The answer, of course, is “yes” as evidenced by clients I’ve recommended implement a free/paid/pro version of what they offer online, as well as the huge success I personally experienced when giving away my report, Rise of the Participation Culture (RPC). With the latter example, for me to continue to carve out the time necessary to create quality deliverables like a line of social media ebooks, videos or presentations, there needs to be a way to make some dough off of them.

Arguments like, “Just give your stuff away and people will find you and new markets and opportunities will open up,” is mostly bullshit or a far too optimistic generalization for all but a few who do it. Yes, I believe that there is validity to “free” or otherwise I wouldn’t give stuff away (like free speaking engagements, free initial consultations, pro bono work, or free reports like RPC) but I limit those to 10% of my time or otherwise I’d get nothing else done.

There’s a real crazy-maker though, with licenses, and the fact that these offerings are geared so that YOU as a user, generating content, make NO MONEY and that THEY benefit from your effort.

I have several clients that have “members only” or otherwise protected areas that only customers or clients can access. For the most part, offerings like SproutBuilder, Acrobat.com, and the new Flowgram I just experienced, have no Pro-level, paid accounts which allow my clients (or me) to deliver secure, protected, yet embeddable content containers that we can monetize by selling them, a subscription to them, or otherwise deliver them behind a protected login to customers or clients with whom we have a monetized relationship already in place.

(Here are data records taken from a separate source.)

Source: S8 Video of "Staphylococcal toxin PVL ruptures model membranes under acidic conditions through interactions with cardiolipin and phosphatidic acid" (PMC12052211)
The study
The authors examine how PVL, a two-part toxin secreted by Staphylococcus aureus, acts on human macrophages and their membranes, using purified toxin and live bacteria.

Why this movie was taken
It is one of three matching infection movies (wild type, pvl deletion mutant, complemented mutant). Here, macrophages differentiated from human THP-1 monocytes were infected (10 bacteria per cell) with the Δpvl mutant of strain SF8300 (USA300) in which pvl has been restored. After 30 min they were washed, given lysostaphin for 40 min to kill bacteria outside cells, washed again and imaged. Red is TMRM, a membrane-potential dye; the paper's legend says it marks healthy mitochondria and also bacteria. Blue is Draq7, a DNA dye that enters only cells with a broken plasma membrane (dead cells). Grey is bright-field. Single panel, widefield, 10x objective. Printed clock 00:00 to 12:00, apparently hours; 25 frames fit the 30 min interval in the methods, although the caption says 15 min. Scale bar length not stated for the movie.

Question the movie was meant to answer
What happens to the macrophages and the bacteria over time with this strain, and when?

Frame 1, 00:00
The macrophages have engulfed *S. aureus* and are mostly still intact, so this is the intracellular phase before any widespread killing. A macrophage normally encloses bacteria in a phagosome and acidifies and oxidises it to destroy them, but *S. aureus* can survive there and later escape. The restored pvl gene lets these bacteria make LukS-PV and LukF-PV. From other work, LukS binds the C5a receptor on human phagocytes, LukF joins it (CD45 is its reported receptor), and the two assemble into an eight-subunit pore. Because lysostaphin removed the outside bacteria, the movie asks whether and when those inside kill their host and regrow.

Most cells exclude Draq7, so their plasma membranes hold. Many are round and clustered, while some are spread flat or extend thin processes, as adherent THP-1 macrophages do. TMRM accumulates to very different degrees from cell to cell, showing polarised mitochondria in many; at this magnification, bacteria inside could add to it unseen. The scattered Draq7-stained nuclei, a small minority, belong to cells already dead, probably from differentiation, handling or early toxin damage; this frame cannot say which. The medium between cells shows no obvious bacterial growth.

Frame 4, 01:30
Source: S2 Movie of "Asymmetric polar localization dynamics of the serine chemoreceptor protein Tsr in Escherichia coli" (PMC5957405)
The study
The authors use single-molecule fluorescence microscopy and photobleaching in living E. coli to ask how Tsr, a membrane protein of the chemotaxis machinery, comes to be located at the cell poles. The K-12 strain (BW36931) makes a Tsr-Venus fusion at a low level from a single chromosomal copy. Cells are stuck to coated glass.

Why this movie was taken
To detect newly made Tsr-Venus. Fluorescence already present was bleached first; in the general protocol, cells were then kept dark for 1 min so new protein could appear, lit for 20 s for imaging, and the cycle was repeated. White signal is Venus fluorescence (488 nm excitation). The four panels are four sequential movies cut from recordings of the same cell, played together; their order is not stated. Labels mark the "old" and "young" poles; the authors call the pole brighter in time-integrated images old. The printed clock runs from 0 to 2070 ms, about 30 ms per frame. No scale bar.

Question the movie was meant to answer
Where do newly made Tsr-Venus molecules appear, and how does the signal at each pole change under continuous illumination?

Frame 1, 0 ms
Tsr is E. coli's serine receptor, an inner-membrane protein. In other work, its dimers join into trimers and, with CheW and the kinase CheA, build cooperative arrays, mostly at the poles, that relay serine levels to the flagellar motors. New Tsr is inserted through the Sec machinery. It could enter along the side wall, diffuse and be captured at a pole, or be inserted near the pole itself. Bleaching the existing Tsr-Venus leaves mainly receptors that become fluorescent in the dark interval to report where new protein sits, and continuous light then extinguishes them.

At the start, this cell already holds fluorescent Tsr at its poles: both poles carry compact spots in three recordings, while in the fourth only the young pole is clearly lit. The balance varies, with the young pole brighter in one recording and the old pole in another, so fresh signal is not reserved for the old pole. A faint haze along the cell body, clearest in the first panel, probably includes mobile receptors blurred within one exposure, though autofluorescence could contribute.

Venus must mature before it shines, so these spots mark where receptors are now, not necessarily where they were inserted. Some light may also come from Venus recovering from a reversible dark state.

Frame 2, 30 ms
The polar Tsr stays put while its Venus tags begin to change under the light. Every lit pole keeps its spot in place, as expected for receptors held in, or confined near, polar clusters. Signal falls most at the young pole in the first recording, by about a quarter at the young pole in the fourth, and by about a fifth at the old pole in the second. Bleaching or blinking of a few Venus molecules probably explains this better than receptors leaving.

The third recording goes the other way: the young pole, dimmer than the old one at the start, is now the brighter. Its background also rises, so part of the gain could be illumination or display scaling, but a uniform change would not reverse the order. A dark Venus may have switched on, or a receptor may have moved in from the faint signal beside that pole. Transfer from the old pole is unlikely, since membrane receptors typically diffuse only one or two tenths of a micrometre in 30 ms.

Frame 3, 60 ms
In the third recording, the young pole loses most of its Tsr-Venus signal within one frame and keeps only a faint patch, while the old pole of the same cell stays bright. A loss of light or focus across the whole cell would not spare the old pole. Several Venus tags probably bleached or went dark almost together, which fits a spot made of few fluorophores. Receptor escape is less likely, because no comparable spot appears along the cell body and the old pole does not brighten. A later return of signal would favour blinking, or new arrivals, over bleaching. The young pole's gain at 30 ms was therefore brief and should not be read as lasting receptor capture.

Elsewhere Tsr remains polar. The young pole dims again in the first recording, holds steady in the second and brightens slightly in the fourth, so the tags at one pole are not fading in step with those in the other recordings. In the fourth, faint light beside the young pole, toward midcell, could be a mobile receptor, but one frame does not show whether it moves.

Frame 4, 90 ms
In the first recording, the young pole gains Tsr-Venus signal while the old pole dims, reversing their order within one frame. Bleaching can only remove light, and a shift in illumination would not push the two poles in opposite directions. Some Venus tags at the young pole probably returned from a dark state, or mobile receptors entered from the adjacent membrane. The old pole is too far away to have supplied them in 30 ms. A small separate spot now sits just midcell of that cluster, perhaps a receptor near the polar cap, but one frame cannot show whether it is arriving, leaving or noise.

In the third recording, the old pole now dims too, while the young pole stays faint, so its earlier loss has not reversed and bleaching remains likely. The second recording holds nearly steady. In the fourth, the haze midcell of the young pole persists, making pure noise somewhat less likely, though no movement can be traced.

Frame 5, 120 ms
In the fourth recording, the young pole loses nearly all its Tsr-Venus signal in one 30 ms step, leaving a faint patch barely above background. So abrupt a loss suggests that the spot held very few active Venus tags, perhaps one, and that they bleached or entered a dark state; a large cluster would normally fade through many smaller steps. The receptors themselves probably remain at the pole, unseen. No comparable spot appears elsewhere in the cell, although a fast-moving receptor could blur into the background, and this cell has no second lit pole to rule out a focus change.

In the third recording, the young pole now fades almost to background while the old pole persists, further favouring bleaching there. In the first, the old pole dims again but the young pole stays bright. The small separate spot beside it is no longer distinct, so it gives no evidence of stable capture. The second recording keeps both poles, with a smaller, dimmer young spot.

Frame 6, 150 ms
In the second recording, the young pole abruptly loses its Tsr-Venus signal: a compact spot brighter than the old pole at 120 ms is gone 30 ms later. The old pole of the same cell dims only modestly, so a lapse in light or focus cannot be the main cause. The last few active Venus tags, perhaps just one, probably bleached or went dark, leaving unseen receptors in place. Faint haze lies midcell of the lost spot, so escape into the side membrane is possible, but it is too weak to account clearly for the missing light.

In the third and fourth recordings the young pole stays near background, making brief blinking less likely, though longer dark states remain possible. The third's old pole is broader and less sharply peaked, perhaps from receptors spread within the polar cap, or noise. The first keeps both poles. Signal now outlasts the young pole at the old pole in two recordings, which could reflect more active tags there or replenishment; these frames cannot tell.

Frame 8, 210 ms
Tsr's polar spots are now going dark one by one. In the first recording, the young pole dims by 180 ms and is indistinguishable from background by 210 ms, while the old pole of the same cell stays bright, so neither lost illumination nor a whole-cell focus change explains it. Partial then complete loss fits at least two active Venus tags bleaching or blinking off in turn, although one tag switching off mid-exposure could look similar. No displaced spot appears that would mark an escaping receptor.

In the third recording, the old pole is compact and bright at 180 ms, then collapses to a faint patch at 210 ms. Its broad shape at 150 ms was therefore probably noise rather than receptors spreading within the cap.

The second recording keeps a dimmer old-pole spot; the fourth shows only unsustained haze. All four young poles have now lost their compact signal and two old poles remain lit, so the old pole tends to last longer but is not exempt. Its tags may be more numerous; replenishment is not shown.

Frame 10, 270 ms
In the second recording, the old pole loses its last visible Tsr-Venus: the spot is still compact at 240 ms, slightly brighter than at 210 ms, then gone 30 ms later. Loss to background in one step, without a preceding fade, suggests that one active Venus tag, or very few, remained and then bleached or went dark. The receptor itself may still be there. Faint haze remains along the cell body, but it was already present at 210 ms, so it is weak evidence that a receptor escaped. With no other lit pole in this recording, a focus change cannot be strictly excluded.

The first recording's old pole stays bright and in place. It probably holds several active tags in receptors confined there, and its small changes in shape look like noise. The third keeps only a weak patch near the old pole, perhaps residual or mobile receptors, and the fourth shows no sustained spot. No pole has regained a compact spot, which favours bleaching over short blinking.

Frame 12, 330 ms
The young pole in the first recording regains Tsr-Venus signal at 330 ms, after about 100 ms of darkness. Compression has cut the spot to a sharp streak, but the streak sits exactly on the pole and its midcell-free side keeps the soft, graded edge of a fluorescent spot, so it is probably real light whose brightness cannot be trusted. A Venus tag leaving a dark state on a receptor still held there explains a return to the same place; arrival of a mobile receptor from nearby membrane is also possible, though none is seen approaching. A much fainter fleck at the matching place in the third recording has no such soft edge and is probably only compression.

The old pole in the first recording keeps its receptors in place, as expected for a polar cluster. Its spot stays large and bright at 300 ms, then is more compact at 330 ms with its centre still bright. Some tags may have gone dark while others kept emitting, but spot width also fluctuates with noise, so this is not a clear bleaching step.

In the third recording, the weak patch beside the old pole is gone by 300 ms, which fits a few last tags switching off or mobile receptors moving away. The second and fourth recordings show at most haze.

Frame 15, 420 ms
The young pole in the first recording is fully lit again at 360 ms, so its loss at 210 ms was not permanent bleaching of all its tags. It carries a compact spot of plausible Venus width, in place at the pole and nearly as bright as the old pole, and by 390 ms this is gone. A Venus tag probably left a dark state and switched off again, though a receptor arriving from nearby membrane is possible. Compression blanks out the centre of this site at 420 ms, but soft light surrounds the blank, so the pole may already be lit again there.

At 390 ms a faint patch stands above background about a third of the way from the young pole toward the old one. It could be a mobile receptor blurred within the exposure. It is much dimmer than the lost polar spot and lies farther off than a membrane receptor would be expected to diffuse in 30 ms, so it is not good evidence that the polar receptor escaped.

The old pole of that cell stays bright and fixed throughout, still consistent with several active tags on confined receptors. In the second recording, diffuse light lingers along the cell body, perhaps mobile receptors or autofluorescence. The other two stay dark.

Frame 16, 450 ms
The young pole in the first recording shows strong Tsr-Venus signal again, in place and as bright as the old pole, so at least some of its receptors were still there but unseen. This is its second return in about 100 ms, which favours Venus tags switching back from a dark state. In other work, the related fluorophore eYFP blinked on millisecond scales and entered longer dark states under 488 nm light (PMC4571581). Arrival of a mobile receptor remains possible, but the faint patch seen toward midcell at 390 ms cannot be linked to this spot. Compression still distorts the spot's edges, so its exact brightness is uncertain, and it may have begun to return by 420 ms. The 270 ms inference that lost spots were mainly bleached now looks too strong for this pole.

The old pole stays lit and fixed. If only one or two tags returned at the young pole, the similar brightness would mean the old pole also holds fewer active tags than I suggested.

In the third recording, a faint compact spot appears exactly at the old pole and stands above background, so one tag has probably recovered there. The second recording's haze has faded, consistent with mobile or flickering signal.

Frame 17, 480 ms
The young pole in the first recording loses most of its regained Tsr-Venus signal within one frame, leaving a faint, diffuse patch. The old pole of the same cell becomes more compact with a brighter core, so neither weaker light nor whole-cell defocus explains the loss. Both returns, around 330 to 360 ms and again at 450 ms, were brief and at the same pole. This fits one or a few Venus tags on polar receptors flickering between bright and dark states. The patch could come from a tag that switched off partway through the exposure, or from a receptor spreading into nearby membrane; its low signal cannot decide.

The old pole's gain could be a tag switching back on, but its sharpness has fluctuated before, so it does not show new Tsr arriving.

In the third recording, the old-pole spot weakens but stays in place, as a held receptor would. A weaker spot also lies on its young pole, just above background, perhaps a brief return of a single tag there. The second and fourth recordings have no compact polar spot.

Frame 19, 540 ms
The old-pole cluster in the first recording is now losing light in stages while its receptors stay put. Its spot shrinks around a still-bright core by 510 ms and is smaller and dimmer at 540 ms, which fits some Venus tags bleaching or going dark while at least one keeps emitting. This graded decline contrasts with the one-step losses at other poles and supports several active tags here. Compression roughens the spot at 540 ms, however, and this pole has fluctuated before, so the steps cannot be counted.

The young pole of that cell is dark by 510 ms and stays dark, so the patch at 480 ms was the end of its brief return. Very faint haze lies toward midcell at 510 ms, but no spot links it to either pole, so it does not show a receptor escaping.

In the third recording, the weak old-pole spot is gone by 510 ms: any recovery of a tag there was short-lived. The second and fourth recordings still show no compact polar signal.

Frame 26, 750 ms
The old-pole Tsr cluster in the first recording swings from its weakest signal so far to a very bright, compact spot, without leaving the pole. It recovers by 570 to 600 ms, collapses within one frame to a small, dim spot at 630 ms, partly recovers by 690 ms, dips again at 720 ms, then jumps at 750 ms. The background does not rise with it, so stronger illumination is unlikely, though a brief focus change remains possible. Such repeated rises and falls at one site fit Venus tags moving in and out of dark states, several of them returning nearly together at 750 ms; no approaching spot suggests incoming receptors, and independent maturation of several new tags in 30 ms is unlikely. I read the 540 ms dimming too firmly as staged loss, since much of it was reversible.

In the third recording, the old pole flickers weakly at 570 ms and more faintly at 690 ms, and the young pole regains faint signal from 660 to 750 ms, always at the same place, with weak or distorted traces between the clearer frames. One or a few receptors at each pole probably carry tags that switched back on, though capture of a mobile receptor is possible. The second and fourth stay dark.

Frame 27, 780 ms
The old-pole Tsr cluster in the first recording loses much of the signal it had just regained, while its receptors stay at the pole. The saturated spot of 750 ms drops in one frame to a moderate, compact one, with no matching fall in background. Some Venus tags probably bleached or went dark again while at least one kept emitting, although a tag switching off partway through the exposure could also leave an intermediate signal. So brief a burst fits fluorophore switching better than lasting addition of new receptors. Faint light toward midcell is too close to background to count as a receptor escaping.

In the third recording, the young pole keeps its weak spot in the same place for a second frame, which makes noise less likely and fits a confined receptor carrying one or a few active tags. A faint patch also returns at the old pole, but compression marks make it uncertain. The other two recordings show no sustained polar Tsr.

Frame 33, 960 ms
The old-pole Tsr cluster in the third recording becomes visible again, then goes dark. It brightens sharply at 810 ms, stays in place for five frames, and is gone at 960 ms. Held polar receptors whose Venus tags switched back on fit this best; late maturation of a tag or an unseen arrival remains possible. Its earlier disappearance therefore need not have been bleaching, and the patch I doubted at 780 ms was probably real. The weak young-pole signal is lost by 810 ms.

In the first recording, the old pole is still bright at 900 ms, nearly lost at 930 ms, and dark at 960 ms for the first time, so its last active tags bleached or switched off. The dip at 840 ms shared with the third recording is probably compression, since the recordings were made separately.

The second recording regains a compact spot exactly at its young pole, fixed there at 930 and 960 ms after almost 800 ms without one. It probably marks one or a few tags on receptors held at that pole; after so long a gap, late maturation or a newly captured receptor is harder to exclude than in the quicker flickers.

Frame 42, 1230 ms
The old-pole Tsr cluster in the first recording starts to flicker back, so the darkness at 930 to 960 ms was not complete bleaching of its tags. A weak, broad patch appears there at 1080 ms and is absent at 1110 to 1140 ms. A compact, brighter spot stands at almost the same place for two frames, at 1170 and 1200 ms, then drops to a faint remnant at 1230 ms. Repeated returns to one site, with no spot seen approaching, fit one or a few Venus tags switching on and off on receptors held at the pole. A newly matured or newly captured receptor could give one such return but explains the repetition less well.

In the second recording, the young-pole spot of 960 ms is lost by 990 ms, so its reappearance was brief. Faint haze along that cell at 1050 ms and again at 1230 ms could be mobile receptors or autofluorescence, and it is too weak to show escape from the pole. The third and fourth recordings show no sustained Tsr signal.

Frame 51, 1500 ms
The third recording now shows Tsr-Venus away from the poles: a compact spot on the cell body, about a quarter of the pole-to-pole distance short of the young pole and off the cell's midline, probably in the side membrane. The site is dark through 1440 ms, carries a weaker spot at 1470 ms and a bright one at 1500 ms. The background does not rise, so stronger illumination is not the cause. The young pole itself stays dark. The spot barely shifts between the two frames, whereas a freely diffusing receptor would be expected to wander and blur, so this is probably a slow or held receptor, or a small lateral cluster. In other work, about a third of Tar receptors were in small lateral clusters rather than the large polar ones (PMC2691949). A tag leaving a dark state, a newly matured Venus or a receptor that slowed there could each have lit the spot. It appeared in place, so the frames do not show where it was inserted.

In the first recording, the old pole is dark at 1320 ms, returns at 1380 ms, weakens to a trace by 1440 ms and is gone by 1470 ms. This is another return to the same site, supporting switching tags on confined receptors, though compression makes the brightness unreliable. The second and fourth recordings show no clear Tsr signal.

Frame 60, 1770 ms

Here’s the other crazy-maker: the licenses. Flowgram says, in part, in the license you agree to in order to use their service:

By posting User Content to any part of the Site, you automatically grant, and you represent and warrant that you have the right to grant, to the Company an irrevocable, perpetual, non-exclusive, transferable, fully paid, worldwide license (with the right to sublicense) to use, copy, publicly perform, publicly display, reformat, translate, excerpt (in whole or in part) and distribute such User Content for any purpose, commercial, advertising, or otherwise, on or in connection with the Site or the promotion thereof, to prepare derivative works of, or incorporate into other works, such User Content, and to grant and authorize sublicenses of the foregoing.

These sorts of clauses are in licenses from virtually every company that has some sort of embeddable, web content container with user generated content and a business model that allows only one type of content creation and delivery and that’s a free one!

As my wife and business partner says to me often, when I agree to a coffee meeting so someone can pick-my-brain, “It’s easy to give away your time and deep knowledge for free” and she’s absolutely right. It’s even more time consuming to create (quality) content and really easy to give it away for free. It’s much harder to monetize that content online and these web content container companies aren’t helping to make that easier.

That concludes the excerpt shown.